Society treats women who use substances as less than, and this feeds into how they feel themselves. Women are under-represented within treatment services and policymakers can sometimes miss the clues and not ask the right questions. There needs to be gender-specific services that are trauma-responsive. They need to be not just trauma-informed but to actually respond to the trauma that women experience. We need to create supports that are tailored to the complex intersectional needs of women, instead of them being an add-on to services that are made for and predominantly used by men. Women's health and societal needs are different from men's, so they require a gendered lens and more funding for services that also provide childcare.

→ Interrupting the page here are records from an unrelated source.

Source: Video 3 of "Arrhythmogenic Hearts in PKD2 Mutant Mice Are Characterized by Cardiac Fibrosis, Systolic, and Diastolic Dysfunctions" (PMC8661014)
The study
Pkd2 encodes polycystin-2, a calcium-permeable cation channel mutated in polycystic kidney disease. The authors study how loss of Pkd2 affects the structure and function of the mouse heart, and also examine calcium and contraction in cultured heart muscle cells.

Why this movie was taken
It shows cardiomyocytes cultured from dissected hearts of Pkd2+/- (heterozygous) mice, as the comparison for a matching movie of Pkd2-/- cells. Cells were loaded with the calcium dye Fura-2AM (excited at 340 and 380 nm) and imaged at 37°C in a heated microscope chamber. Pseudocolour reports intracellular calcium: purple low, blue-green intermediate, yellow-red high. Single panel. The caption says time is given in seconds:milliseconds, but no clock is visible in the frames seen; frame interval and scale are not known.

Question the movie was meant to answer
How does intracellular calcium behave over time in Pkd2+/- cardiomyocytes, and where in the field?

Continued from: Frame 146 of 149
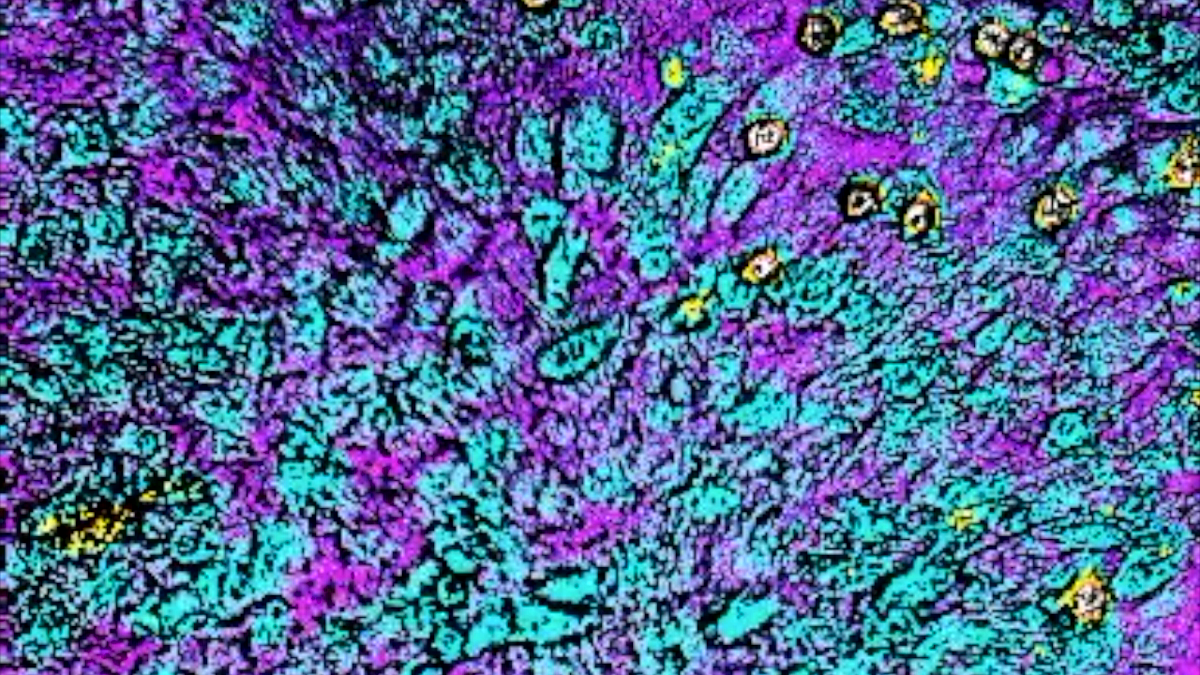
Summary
The Pkd2+/- heart cell layer repeatedly cycles its cytosolic calcium, largely in unison, and contracts with each large rise. In cardiomyocytes generally, an action potential triggers L-type entry and ryanodine-receptor release, then SERCA and the sodium-calcium exchanger remove the calcium; gap junctions probably share excitation here. The layer stays low and still through frame 24, then makes large rises at frames 25, 49, 79, 103 and 145. With each, cell outlines are drawn toward a common zone, most strongly at 145, and they return to rest by 55–73 and 109. Calcium leads: at 79 it is near its peak while shortening has barely begun, and at 37 and 91 the layer is still shortened as calcium falls. Two weak rises, at frames 121 and 133, move nothing. The fifth recovery is not seen. Rounded compact cells start with raised Fura-2 ratios, climb with strong transients and never reach the layer's low level. Each ratio image is held for six frames, so the movie holds only 25 images, and seconds cannot be assigned.

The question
The movie answers this partly. Calcium in Pkd2+/- cells rises and falls repeatedly across most of the field, in a mosaic of responding cells and low patches, with no front at this sampling. Frames 1 and 73 show the low state, 31, 79, 103 and 145 show shared rises, and 37 and 109 show recovery. Large onsets are four, five, four and seven images apart, but beats two and four were first imaged with strong shortening and beats one and three near its start, so beats may come in pairs. Sampling leaves true rate, peak and decay unresolved and could hide a travelling wave. The matching Pkd2-/- movie, with images held the same way, shows smaller rises in a smaller part of its field, but more of them (about nine in 26 images), each with movement. That is one field each, and the display scales may differ.

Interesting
1. Compact cells combine a high resting ratio with responses to strong transients (frames 1, 31, 73, 145). They may be stressed but still excitable or coupled cells. I am confident of the pattern, less so of true overload, because thickness and saturation distort ratios. Calibrated Fura-2, a viability dye, troponin staining and gap-junction block would test this.

2. The oval and elongated cells that stay raised longest (frames 43, 109) are the ones that led the first rise at frame 25, at nearly the same ratios. They probably have a larger load or higher baseline, and slow clearance is not needed to explain most of the pattern. I am fairly sure of the overlap. Weak removal stays possible, since Pkd2+/- mouse hearts have reduced SERCA2A protein (PMC4833351). Fast single-cell decay fits and caffeine pulses would separate these.

3. The fifth contraction is the strongest, at similar calcium, after a long gap with two weak, motionless rises (frames 110–145). The gap may have allowed recovery, or the image may have caught peak shortening; the weak rises may be partial releases, late tails of missed beats or ratio offsets. My confidence in a biological cause is low. Faster imaging with voltage recording and paced stimulation would decide.

I will also highlight that I read something the other day about 1,100 new prison places. There need to be alternatives to prison, specifically when we talk about women. The issues women have do not get fixed in prison. I firmly agree that nobody should be in prison for petty crimes anyway, but when it comes to women, we have to look at the damage that does to a family as a whole rather than just putting women in prison. That should always be a final alternative, with every other avenue having been explored first. I thank the committee.